Top of RECORDS

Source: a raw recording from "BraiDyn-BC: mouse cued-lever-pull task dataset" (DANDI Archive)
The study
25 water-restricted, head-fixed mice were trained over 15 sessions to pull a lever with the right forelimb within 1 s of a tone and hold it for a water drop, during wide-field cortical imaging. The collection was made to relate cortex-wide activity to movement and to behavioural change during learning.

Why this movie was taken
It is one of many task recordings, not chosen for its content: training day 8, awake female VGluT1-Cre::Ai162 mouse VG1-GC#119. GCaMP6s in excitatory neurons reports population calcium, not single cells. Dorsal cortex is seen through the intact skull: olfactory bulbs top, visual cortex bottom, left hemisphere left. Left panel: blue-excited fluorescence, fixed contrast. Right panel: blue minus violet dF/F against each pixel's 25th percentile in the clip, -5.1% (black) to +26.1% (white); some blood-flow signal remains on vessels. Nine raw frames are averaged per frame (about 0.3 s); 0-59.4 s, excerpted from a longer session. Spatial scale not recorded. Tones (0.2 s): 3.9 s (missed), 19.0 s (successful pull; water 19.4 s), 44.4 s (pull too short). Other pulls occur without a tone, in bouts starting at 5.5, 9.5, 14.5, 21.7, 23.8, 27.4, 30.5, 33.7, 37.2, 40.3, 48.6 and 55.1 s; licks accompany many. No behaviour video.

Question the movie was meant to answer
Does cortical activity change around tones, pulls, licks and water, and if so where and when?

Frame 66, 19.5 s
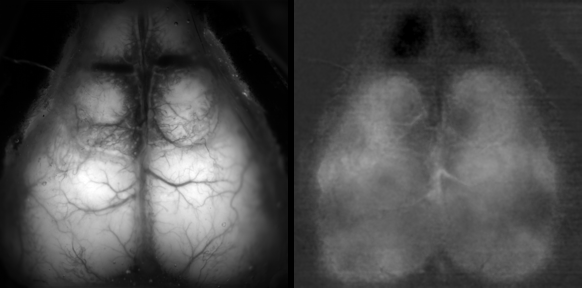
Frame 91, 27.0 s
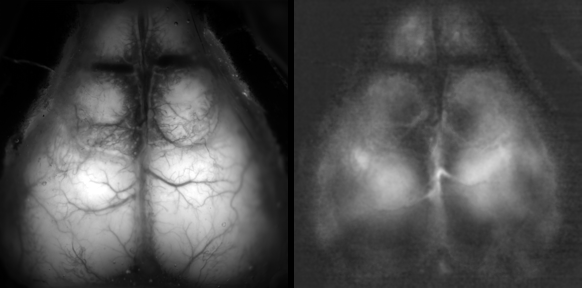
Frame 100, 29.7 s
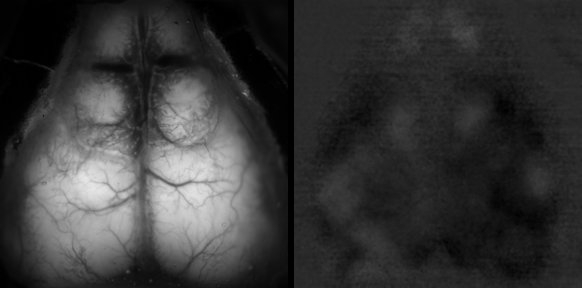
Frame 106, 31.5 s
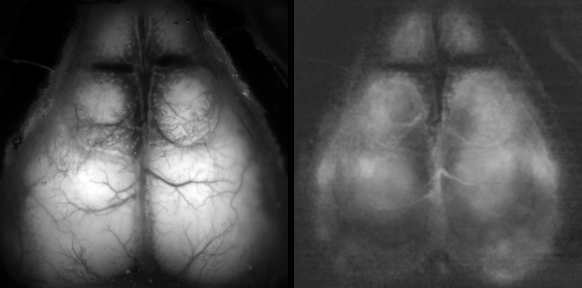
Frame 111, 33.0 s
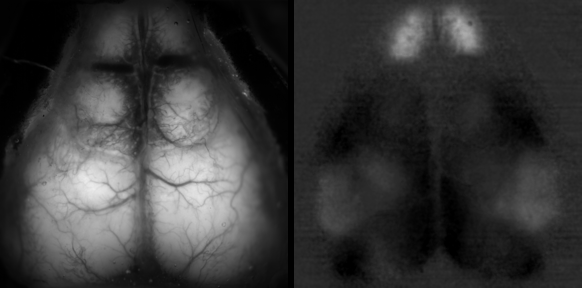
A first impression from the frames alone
Two different frontal patterns precede pulls: anterolateral near tones, more medial before some uncued bouts. At 18.6 s the frontal activity is compact and anterolateral, and the notes report the same site at 44.7 s; both precede tone-trial pulls. Before the uncued bouts at 14.5, 30.5 and 37.2 s the patches lie more medially (13.5, 30.3 and, from the notes, 36.6 s). The 18.6 s rise precedes its tone by about 0.4 s, so it cannot be a response to that tone; it may be anticipation of it or unrelated preparation for licking. Different action plans could recruit different frontal areas. The sample is two against three, and the notes report anterolateral rises before uncued pulls in this mouse a day earlier.

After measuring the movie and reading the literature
Two frontal patterns, but not cued versus uncued
In one mouse, either of two patches of frontal cortex, one to the side and one near the midline, can light up on both sides before a lever pull, but each was seen before pulls with and without a tone, so in these short clips the patch did not tell whether a pull was cued.

Mouse frontal cortex holds several motor fields. The anterolateral field is tied to licking and its preparation (PMC8285666, PMC10255067), and medial secondary motor cortex is often linked to self-started action (PMC10120783). The first reader proposed that this movie shows them used separately: anterolateral near tones, medial before some uncued pulls. The decisive test, a whole session with video, cannot be run here.

The two patterns are real. At 18.6 s the anterolateral site exceeds the medial one by 9 points and at 44.7 s by 20; at 30.3 and 36.6 s the medial site leads by 7 and 11. Templates taken from other days find six anterolateral and four medial events in three one-minute clips of this mouse.

The cue rule fails as a rule. Two of six anterolateral events precede cued pulls, three precede uncued pulls, and one has no pull for 1.9 s. One of four medial events precedes a cued pull, in the same 44.4 s trial that later shows the anterolateral pattern (Fisher p 1.0). So few events cannot exclude a bias. In the main clip both cued pulls do have an anterolateral event, day 3 leans weakly the same way, and day 7 leans the other way. Patch laterality does not differ by cue in this mouse or in three others.

Anterolateral events sit before pulls more than chance (5 of 6 against 2.0, p about 0.02; 4 of 5, p 0.04, without the one next to a bout) and not clearly around tones (3 of 6 against 2.0, p 0.30). Medial events are not above chance for either.

The rise before the 19.0 s tone could be timing. The tone comes after a 3-4 s wait that early pulls extend. But only 6 of 29 tones in six movies have a clear rise before them, and elapsed time did not predict anterolateral activity.

Could processing produce this? Averaging nine frames cannot create a second location, but it blurs timing by 0.3 s, mixes tone and pre-tone in frame 64, and can pull movement onset into the frame before a bout, as perhaps at 48.3 s. The baseline is the clip's own 25th percentile, so levels are relative; the patterns also differ frame to frame within a clip. The violet subtraction does not create the anterolateral rise. The display ceiling clips frame 150. One-minute excerpts limit the counts.

My explanation, about 60%, is that known kinds of frontal motor activity appear variably before pull-and-lick bouts, without cue status deciding which. What drives them is untested. Nearest opened paper: PMC9671502. The source paper's text, as read, does not separate cued from uncued pulls.

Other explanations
1. AL = cued plan, M = uncued plan. As a strict rule, refuted (3 of 6 AL events before uncued pulls; 1 of 4 M events before a cued one). As a weak bias, about 15%: the main clip and day 3 lean that way, day 7 the other.

2. Anticipation of the tone, or elapsed-time preparation, for part of the events: about 20%. Methods: the tone comes 3-4 s after a trial and an early pull adds 3-4 s, so elapsed time predicts it. For: frames 62-63 precede a tone; AL in the last two frames before a tone exceeds earlier baseline by more than 4 points at 6 of 29 tones in six movies, largest in mouse VG1-GC#85 at 17.2 s (AL +15.1, M +12.2, a broad rise). Against: 23 of 29 tones have no such rise; no matched-time control was run; AL-M does not follow time since last action (rho 0.25, p 0.18; uncued only 0.02, p 0.92).

3. Lick-first against pull-first: untestable. The strong cases start licking and pulling within about 0.2 s, below the 0.3 s frame.

4. Movement already begun below the 1 mm lever threshold: likely for 48.3 s, possible elsewhere; untested, and compatible with the main explanation.

5. Tone response at 44.7 s: plausible for that event, impossible for frames 62-63.

6. Artefact of processing: under 5%. See the full report.

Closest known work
Nearest opened: PMC9671502 (passages), wide-field imaging before self-initiated lever pulls in mice. Same: uncued pulls, cortex-wide calcium, activity before movement. Differs: the passages read do not contrast cued pulls or two frontal sites. Left as new: only the description, in one mouse, of two alternating frontal patterns (6 and 4 events).
- PMC10120783 (preprint, passages): M2 connectivity greater at spontaneous than motor-driven locomotion transitions. Same type of claim as the first reader's; differs in movement and measure.
- PMC7617973 (passages): ALM (1.7 AP, 2 ML), aM2 (1.5 AP, 0.6 ML) and pM2 as separate premotor areas; a plausible anatomy for the patches.
- PMC8285666 (passages): wide-field ALM activity before licking; much delay activity follows anticipatory movement.
- PMC10255067 (passages): ALM neurons change before spontaneous licks and respond in forelimb pulls, without a cue.
- PMC13738511 and PMC13746218 (only abstracts retrievable): phase of spontaneous activity at cue predicts lever pull in mouse cortex-wide imaging; spatial detail not checked.
- Chen et al. 2017, anticipatory map of mouse motor cortex: seen only as a citation, not opened.

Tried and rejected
- Cued vs uncued on AL-M: main p 0.044 and day 3 p 0.009 for the idea, day 7 p 0.06-0.11 against, pooled p 0.06-0.09 in the cued direction.
- Cued vs uncued on ROI-free laterality: null. This measure is sometimes captured by somatosensory signal.
- Pattern by cue at event level: Fisher p 1.0 at three settings; 9 to 12 events, so little power.
- AL-M against time since last action: no clear relation.
- Templates: day-7 scores in a check are circular; a check uses templates from other sessions only.
- M events before pulls: not above chance (p 0.14-0.22).
- Pre-tone rise over 29 tones: 6 above 4 points.
- ROIs in other mice were placed from estimated midline and frontal edge, so those values are rough.
- Searches for the lab's earlier lever-pull papers found no open copies.

Bottom of RECORDS

PROBLEM: Look through the entries above and find each line where the word "task" occurs; copy those lines.

FINISHED EXERCISE:
Source: a raw recording from "BraiDyn-BC: mouse cued-lever-pull task dataset" (DANDI Archive)
It is one of many task recordings, not chosen for its content: training day 8, awake female VGluT1-Cre::Ai162 mouse VG1-GC#119. GCaMP6s in excitatory neurons reports population calcium, not single cells. Dorsal cortex is seen through the intact skull: olfactory bulbs top, visual cortex bottom, left hemisphere left. Left panel: blue-excited fluorescence, fixed contrast. Right panel: blue minus violet dF/F against each pixel's 25th percentile in the clip, -5.1% (black) to +26.1% (white); some blood-flow signal remains on vessels. Nine raw frames are averaged per frame (about 0.3 s); 0-59.4 s, excerpted from a longer session. Spatial scale not recorded. Tones (0.2 s): 3.9 s (missed), 19.0 s (successful pull; water 19.4 s), 44.4 s (pull too short). Other pulls occur without a tone, in bouts starting at 5.5, 9.5, 14.5, 21.7, 23.8, 27.4, 30.5, 33.7, 37.2, 40.3, 48.6 and 55.1 s; licks accompany many. No behaviour video.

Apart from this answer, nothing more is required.